Little Bel’s face flushed, and with compressed lips she turned silently to the little oaken-framed looking-glass that hung so high on the wall she could but just see her chin in it. As she slowly tied her pink bonnet strings she grew happier. In truth, she would have been a maiden hard to console if the face that looked back at her from the quaint oak leaf and acorn wreath had not comforted her inmost soul, and made her again at peace with herself. And as the mother looked on she too was comforted; and in five minutes more, when Little Bel was ready to say good-by, they flung their arms around each other, and embraced and kissed, and the daughter said, “Good-by t’ ye now, mother. Wish me well, an’ ye’ll see that I get it,—supplement an’ all,” she added slyly. And the mother said, “Good luck t’ ye, child; an’ it’s luck to them that gets ye.” That was the way quarrels always ended between Isabella McDonald and her oldest daughter.

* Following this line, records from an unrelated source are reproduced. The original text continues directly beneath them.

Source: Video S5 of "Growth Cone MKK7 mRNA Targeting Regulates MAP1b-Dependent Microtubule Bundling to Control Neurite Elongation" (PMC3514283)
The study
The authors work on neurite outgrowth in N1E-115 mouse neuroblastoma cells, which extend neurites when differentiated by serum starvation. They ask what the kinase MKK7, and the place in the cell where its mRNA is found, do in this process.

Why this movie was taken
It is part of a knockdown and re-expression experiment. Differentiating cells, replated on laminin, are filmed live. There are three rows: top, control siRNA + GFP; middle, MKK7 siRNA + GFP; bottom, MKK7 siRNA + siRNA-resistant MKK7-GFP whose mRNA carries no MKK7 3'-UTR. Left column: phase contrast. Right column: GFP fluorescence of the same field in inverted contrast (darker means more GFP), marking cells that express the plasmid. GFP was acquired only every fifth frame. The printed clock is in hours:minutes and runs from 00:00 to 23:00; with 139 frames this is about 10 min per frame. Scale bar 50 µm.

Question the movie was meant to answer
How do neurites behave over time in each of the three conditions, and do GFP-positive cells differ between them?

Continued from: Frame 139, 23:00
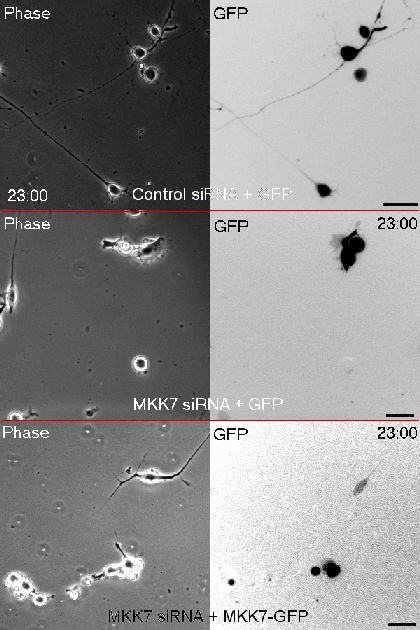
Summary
Serum-starved N1E-115 cells sprout several processes, then keep some and withdraw others. Persistence probably requires laminin adhesion and microtubule support to withstand contraction. Control cells pruned side branches while adding to established shafts: one fork arm grew from about 30 to 90 µm by 09:30, a newer neurite exceeded 200 µm by 15:30, and the beaded neurite recovered from tip retraction between 03:20 and 04:30, then was probably drawn out past 250 µm as its soma left. Controls also lost processes: a GFP-negative neurite with about 100 µm in view vanished between 10:20 and 10:30, another withdrew completely by 15:20, and a GFP-positive cell's thick neurite, in place for hours, retracted to about 65 µm between 22:00 and 23:00.

Knockdown cells began with one long neurite, which collapsed by 02:40. Afterwards they repeatedly sprouted, withdrew, rounded and respread: opposed processes disappeared between 01:50 and 02:00, regrew and failed again by 03:40 and 04:30, and an 80 µm process was lost between 19:20 and 19:40.

One MKK7-GFP cell, followed throughout, cycled much like the knockdown until about 06:00. It then trailed a neurite by 08:10, lengthened it past 200 µm by about 11:40, partly lost and regained it, and still had a long one at 23:00. Brighter MKK7-GFP cells crawled and clustered without lasting long neurites.

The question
The movie answers partly. GFP-positive control and knockdown cells differ clearly in persistence: both sprout, but controls carry long shafts at 09:30, 18:50 and 23:00, whereas knockdown cells bear short or transient processes (04:30, 09:30, 23:00). The difference is in how many shafts last for hours, not in how fast a neurite can collapse, since control neurites can also fail within minutes. Rescue is ambiguous. One MKK7-GFP cell keeps a long neurite (18:50, 23:00), after six hours without one and with deep retractions; brighter cells do not, and GFP-negative neighbours sometimes grow long neurites too. With few cells, one field per condition and no construct carrying the 3'-UTR, this movie supports MKK7 in neurite maintenance but cannot show whether mRNA location matters. In the study's companion movie (Video S6), a cell expressing MKK7-GFP with either 3'-UTR keeps a long neurite for most of the recording, which favours a role for the 3'-UTR; but it reuses the same control field and again follows about one cell per construct. GFP refreshed only every fifth frame, so phase contrast carries most of the timing.

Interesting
1. Brighter MKK7-GFP cells lacked lasting long neurites, while a fainter one kept its own. MKK7 dose may have an optimum, but the evidence is weak: the display saturates for hours, brightness partly reflects rounded, thick cells, and the fainter cell was the row's most strongly labelled at the start and faded later. Strongly labelled cells in the companion movie keep long neurites when the mRNA carries a 3'-UTR, so brightness alone is probably not harmful. Low confidence. Test: titrate inducible MKK7, with and without its 3'-UTR, and measure JNK activity and neurite lifetime.

2. Within one cell, a long neurite survived while others collapsed (MKK7-GFP cell, 08:20, 18:40 and 22:50; control branches, 15:30; the upper control cell at 23:00, with one long neurite kept and one retracting). Stability is therefore probably decided locally, by adhesion or microtubules. Confident in the selectivity, less in its cause. Test: image microtubules and adhesions live, then locally depolymerise microtubules or inhibit JNK.

3. Knockdown cells lost processes within about 10–20 minutes, then often rounded, suggesting that contraction overcomes weak support; in other neurons myosin II contraction retracts neurites rapidly [PMC4179426], and JNK inhibition causes retraction that requires MAP1B [PMC6953032]. Control neurites could go as fast, so knockdown may raise the chance of collapse more than its speed. Moderate confidence that retraction is active; whether MKK7 restrains contractility is a guess. Test: add blebbistatin or a ROCK inhibitor to knockdown cells; longer neurite lifetimes would support contraction, while microtubule stabilisation would test the alternative.

The oldest daughter, and yet only just turned of twenty; and there were eight children younger than she, and one older. This is the way among the Scotch farming-folk in Prince Edward Island. Children come tumbling into the world like rabbits in a pen, and have to scramble for a living almost as soon and as hard as the rabbits. It is a narrow life they lead, and full of hardships and deprivations, but it has its compensations. Sturdy virtues in sturdy bodies come of it,—the sort of virtue made by the straitest Calvinism, and the sort of body made out of oatmeal and milk. One might do much worse than inherit both.

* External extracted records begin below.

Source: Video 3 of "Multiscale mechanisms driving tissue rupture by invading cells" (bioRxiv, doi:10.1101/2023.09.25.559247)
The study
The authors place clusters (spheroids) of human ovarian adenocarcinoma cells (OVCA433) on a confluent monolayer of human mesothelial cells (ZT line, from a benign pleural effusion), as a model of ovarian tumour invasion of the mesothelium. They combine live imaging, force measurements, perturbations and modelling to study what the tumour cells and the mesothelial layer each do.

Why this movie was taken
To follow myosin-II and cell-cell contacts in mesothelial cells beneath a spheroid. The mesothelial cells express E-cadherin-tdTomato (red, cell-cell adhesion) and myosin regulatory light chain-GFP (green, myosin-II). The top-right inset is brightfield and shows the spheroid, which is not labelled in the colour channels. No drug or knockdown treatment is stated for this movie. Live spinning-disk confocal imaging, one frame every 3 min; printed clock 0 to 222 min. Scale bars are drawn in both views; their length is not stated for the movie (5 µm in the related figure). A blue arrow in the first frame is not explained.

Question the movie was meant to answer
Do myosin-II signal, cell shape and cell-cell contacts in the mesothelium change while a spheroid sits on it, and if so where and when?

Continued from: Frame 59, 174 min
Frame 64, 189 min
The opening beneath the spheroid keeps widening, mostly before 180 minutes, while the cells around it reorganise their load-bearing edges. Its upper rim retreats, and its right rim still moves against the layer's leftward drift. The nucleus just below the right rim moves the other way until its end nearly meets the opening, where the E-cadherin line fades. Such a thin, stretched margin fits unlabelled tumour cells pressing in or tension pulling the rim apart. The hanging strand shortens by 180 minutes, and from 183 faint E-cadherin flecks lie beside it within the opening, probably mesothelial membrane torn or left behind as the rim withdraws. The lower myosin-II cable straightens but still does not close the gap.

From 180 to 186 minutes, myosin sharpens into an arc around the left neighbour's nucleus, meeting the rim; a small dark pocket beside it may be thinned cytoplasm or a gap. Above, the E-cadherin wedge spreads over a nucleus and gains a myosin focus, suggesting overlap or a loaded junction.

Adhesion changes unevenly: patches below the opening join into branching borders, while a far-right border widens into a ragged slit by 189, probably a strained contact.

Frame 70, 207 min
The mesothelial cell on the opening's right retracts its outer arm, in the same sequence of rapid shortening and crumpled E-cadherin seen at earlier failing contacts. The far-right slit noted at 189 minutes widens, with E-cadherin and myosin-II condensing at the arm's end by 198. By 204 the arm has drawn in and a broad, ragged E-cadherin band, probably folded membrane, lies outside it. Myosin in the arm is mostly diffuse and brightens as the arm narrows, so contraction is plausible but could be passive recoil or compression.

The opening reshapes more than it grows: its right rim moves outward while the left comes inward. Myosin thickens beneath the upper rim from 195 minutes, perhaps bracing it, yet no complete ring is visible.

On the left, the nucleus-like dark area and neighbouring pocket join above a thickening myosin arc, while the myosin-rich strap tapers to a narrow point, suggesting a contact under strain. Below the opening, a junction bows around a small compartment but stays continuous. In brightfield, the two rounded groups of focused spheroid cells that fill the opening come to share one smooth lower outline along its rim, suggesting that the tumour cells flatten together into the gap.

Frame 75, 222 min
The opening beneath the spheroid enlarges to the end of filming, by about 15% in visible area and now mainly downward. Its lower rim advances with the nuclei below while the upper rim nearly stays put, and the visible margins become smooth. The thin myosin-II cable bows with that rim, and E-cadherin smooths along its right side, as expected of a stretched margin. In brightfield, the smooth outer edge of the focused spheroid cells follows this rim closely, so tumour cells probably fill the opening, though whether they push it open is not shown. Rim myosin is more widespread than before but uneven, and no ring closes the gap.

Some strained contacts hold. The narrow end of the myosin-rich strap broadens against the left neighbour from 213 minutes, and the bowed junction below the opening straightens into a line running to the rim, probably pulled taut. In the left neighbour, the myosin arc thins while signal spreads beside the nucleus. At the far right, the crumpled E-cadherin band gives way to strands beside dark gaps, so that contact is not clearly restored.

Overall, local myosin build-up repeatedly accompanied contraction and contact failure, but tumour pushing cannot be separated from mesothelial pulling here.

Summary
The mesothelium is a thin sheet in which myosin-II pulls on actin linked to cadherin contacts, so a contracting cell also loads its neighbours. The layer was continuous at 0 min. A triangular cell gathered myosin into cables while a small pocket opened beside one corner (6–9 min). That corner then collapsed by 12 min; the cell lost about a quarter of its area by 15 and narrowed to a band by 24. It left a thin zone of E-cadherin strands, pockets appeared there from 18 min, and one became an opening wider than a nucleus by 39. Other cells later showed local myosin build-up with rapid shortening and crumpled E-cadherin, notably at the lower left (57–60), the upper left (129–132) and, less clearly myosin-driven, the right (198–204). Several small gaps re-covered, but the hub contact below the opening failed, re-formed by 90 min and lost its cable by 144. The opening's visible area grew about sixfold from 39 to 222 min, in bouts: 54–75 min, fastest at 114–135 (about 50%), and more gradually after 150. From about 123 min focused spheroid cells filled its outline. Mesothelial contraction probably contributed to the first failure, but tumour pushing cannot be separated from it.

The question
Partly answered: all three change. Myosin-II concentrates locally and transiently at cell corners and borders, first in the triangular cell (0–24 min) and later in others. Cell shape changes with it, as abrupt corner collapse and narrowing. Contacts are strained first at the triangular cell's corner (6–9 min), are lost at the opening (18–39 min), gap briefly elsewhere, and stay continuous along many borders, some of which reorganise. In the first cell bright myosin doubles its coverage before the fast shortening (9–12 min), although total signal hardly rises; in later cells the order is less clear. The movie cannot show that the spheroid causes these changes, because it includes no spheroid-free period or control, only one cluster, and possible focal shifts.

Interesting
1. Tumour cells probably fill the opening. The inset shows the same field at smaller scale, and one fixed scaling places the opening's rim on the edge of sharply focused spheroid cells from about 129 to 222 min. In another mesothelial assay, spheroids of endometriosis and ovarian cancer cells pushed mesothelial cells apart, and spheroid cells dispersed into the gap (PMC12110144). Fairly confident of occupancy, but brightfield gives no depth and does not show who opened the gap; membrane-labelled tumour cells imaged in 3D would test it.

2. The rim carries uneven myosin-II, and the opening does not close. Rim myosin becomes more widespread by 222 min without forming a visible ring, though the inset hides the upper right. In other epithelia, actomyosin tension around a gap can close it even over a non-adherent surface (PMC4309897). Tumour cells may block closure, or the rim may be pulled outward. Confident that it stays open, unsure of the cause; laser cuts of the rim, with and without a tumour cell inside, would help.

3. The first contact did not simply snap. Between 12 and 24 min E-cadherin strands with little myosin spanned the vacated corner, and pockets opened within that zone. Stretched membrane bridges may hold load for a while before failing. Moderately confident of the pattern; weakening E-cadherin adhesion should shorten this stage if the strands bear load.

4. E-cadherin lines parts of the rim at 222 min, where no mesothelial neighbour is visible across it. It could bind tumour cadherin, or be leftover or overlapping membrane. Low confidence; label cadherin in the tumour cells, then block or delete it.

It seemed but a few years ago that John McDonald had wooed and won Isabella McIntosh,—wooed her with difficulty in the bosom of her family of six brothers and five sisters, and won her triumphantly in spite of the open and contemptuous opposition of one of the five sisters. For John himself was one of seven in his father’s home, and whoever married John must go there to live, to be only a daughter in a mother-in-law’s house, and take a daughter’s share of the brunt of everything. “And nothing to be got except a living, and it was a poor living the McDonald farm gave beside the McIntosh,” the McIntosh sisters said. And, moreover: “The saint did not live that could get on with John McDonald’s mother. That was what had made him the silent fellow he was, always being told by his mother to hold his tongue and have done speaking; and a fine pepper-pot there’d be when Isabella’s hasty tongue and temper were flung into that batch!”
There was no gainsaying all this. Nevertheless, Isabella married John, went home with him into his father’s house, put her shoulder against her spoke in the family wheel, and did her best. And when, ten years later, as reward of her affectionate trust and patience, she found herself sole mistress of the McDonald farm, she did not feel herself ill paid. The old father and mother were dead, two sisters had died and two had married, and the two sons had gone to the States to seek better fortunes than were to be made on Prince Edward Island. John, as eldest son, had, according to the custom of the island, inherited the farm; and Mrs. Isabella, confronting her three still unmarried sisters, was able at last triumphantly to refute their still resentfully remembered objections to her choice of a husband.